Your answer should consist of each line from the data below that contains "Jurkat".

--- START ---

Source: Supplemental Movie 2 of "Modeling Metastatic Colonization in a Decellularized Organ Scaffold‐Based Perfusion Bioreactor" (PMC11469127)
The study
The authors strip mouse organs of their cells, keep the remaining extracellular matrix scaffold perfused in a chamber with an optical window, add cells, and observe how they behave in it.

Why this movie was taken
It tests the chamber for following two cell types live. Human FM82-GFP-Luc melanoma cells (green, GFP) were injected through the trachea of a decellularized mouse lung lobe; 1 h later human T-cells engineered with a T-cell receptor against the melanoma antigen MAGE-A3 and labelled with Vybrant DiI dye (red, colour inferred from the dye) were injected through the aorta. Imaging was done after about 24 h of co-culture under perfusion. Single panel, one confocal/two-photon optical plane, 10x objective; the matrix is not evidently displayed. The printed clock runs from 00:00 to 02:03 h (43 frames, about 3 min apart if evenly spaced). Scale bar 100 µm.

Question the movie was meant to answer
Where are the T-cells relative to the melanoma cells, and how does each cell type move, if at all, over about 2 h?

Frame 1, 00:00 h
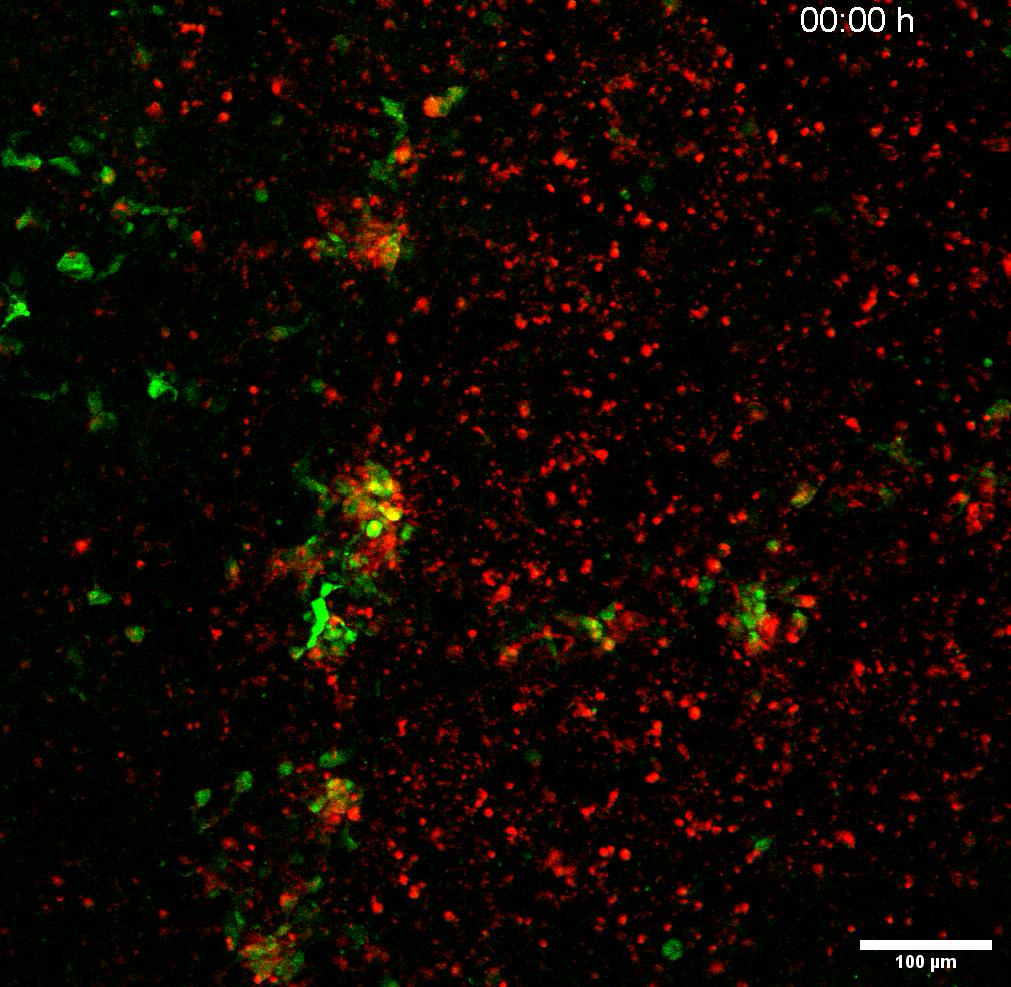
The system is a lung reduced to its extracellular matrix and refilled with two human cell types from opposite sides. GFP melanoma cells entered by the airways and DiI-labelled T-cells by the vessels, so basement membrane, without living epithelium or endothelium, probably lies between many of them. The T-cells' engineered receptor recognizes MAGE-A3 peptide on HLA. In other settings, recognition makes a crawling T-cell stop, form a synapse and release perforin and granzymes. T-cells often crawl several µm per minute, melanoma cells far more slowly, so two hours should distinguish searching from arrest.

After about a day together, T-cells are spread through most of the tissue as rounded, lymphocyte-sized bodies, many far from any melanoma cell; the smaller DiI specks may be fragments or cells partly out of plane. Melanoma cells are fewer and patchy. Some are elongated or branched, which suggests they have attached to matrix, and several of these lie where T-cells are sparse. Others sit in mixed clusters roughly 50–100 µm across, crowded with DiI signal. This could reflect antigen-driven gathering, or simply shared trapping in the scaffold. Overlapping labels could mean close contact, stacked cells or dye uptake; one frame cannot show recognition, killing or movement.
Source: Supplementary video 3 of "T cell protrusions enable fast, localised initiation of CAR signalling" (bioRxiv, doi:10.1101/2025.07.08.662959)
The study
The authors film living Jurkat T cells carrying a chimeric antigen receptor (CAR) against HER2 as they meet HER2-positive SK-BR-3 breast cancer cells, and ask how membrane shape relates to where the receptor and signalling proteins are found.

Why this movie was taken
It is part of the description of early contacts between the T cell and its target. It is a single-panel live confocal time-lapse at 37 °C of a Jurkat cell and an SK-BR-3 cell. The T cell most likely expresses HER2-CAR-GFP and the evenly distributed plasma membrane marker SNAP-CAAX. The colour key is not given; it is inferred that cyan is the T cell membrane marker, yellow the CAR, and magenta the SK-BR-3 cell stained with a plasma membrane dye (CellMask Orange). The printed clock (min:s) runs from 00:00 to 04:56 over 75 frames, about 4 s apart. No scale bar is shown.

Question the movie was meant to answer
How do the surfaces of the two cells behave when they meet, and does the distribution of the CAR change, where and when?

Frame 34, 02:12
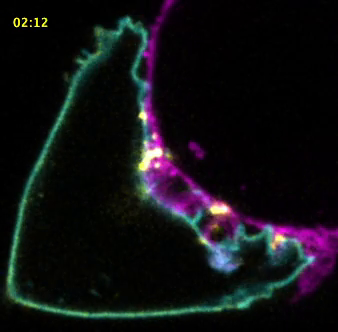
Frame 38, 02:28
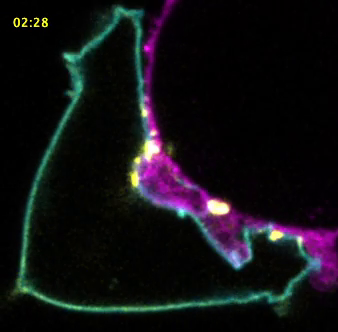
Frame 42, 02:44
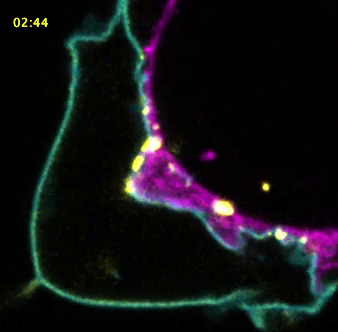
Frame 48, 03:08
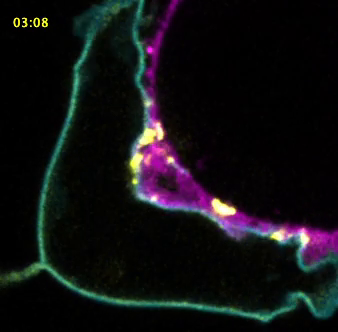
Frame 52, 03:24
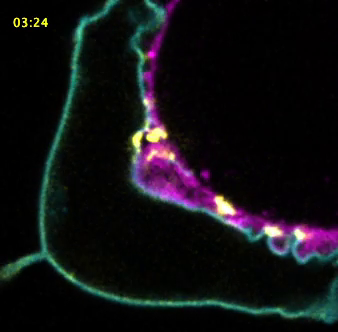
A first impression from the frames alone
A long-lived contact zone packed with target membrane does not capture CAR. Seen: target dye fills the pocket and lies against or overlaps the T cell marker for more than two minutes, yet CAR on the floor stays near the free-membrane level. CAR-rich sites only a short distance away stay intense. Delays at other contacts were about 16-20 s, so slow capture alone is a poor explanation here. Inference: HER2 may be sparse on these protrusions or already internalised, a glycocalyx gap may be too wide, or neighbouring clusters may have drained the local CAR.

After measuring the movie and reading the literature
A broad T cell contact without receptor clustering
In one CAR T cell, one stretch of surface lay against folded cancer-cell membrane for about two and a half minutes without gathering its receptor on average, although receptor-rich patches sat a micrometre or two away; why is untested.

The tests that would decide why this contact gathers no receptor cannot be run here: HER2 is unlabelled, spacing below about 100 nm is unresolved, and there is one plane. What follows is one cell and one pocket.

When this CAR T cell meets the cancer cell, it closes around a pocket that fills with target membrane folds. The reader reported that the pocket floor gathers no receptor although it lies against target dye. On average that holds: the floor's CAR-to-marker ratio is 0.80-0.97 of free membrane in four time windows, while the left wall of the same pocket reaches four times free. It is not perfectly uniform: single frames reach 1.1 and small spots are brighter. Crosstalk and dye transfer are negligible. But in frames 30-35 the dye still lies 410-565 nm from the marker edge. Only from frame 36-40 does the offset approach that modelled for touching membranes, with a possible gap of 0-100 nm, for about two and a half minutes. The wedge sector becomes CAR-rich from frame 49.

The left wall is the best internal comparison. Its ratio to free membrane fell from 3.1 to 0.85 in frames 48-52, as the patch edge moved towards the upper node. Regional CAR was roughly kept at first and 25% lower by frame 66. Target dye stayed beside it, though not provably in close contact.

The cause is untested. I favour, at 0.45, that visible contact is not molecular contact. The paper's averages agree: main-body contacts gather CAR late and exclude CD45 poorly, and in one CD45 movie CAR-poor contacts keep CD45 near free level. Against it, the CAR-rich left wall has as large an optical offset as the floor, the wedge was CAR-poor at a smaller offset, and the upper contact is mildly CAR-rich at a larger one. The CD45 dip at CAR-rich sites is no clearer than that of an inert marker. Drainage by neighbouring clusters, or target folds without HER2, remain open; falling CAR on free membrane fits drainage or bleaching.

Supplementary Fig 4A shows this cell, with the CAR-poor floor visible but unremarked; the EMBO J passages read do not describe it. Receptor engagement confined to small close contacts within a wider footprint is known on bilayers with a model glycocalyx (PMC10036606). What is left is one living-cell CAR example, with a similar pocket by eye in one of five other movies.

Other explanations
(a) Neighbouring clusters gather or drain CAR (0.25). FOR: left-wall patch edge moves about 14 deg towards the upper node in 8 s, regional sum kept at first; free Y/C falls 0.51 to 0.32 at constant C. AGAINST: the fall may be bleaching; floor stays near free level, so CAR is present but not held; regional sum later falls 25%. (b) HER2 absent or used up on these folds (0.15). FOR: left wall stops holding CAR with target dye beside it. AGAINST: nothing measured; HER2 is unlabelled. (c) Oblique wall or out-of-plane dye mimics contact (0.12). FOR: single plane, bright diffuse M, offset noise 15-75 nm. AGAINST: sharp C line and stable floor offset for over 2 min. (d) Colour mixing or clipping hides CAR (0.03). AGAINST: same script reads 4x on the adjacent wall; crosstalk 2 in 88.

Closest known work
Nearest opened: PMC10036606 (passages): T cells facing a model glycocalyx on bilayers engage receptor only in small (<0.5 um) microvillar close contacts that exclude CD45, within a larger footprint. Same: engagement limited to part of the visible contact. Different: TCR, artificial membrane. Left as new: a mapped CAR-poor zone between two living cells, one example. PMC13187322 (EMBO J version of the source, passages): same movie, same protrusion principle, zone not described in those passages. Not opened, search openings only: PMC12955994 (thick colorectal cancer glycocalyx delays CAR T activation), PMC12936205 (microclusters moving inward or outward at synapses). PMC12265740 is the preprint itself.

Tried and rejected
Dye transfer: free-membrane M flat. Focus or marker loss: marker normal. Contact from frame 30: rejected, offset 410-565 nm. Wedge as persistent CAR-free zone: rejected after frame 49. Offset as predictor of CAR: failed, mixed results. CD45 dip at CAR-rich sites as proof of close contact: not separable from the CAAX control. The first class script lost the wall in frames 50-68 and was replaced. In a check the free reference fails for video 3 (n 5-54) and the CAR baseline for video 1 (Y/C 0.03), so those fractions are unused.

--- END ---

Finished task:
The authors film living Jurkat T cells carrying a chimeric antigen receptor (CAR) against HER2 as they meet HER2-positive SK-BR-3 breast cancer cells, and ask how membrane shape relates to where the receptor and signalling proteins are found.
It is part of the description of early contacts between the T cell and its target. It is a single-panel live confocal time-lapse at 37 °C of a Jurkat cell and an SK-BR-3 cell. The T cell most likely expresses HER2-CAR-GFP and the evenly distributed plasma membrane marker SNAP-CAAX. The colour key is not given; it is inferred that cyan is the T cell membrane marker, yellow the CAR, and magenta the SK-BR-3 cell stained with a plasma membrane dye (CellMask Orange). The printed clock (min:s) runs from 00:00 to 04:56 over 75 frames, about 4 s apart. No scale bar is shown.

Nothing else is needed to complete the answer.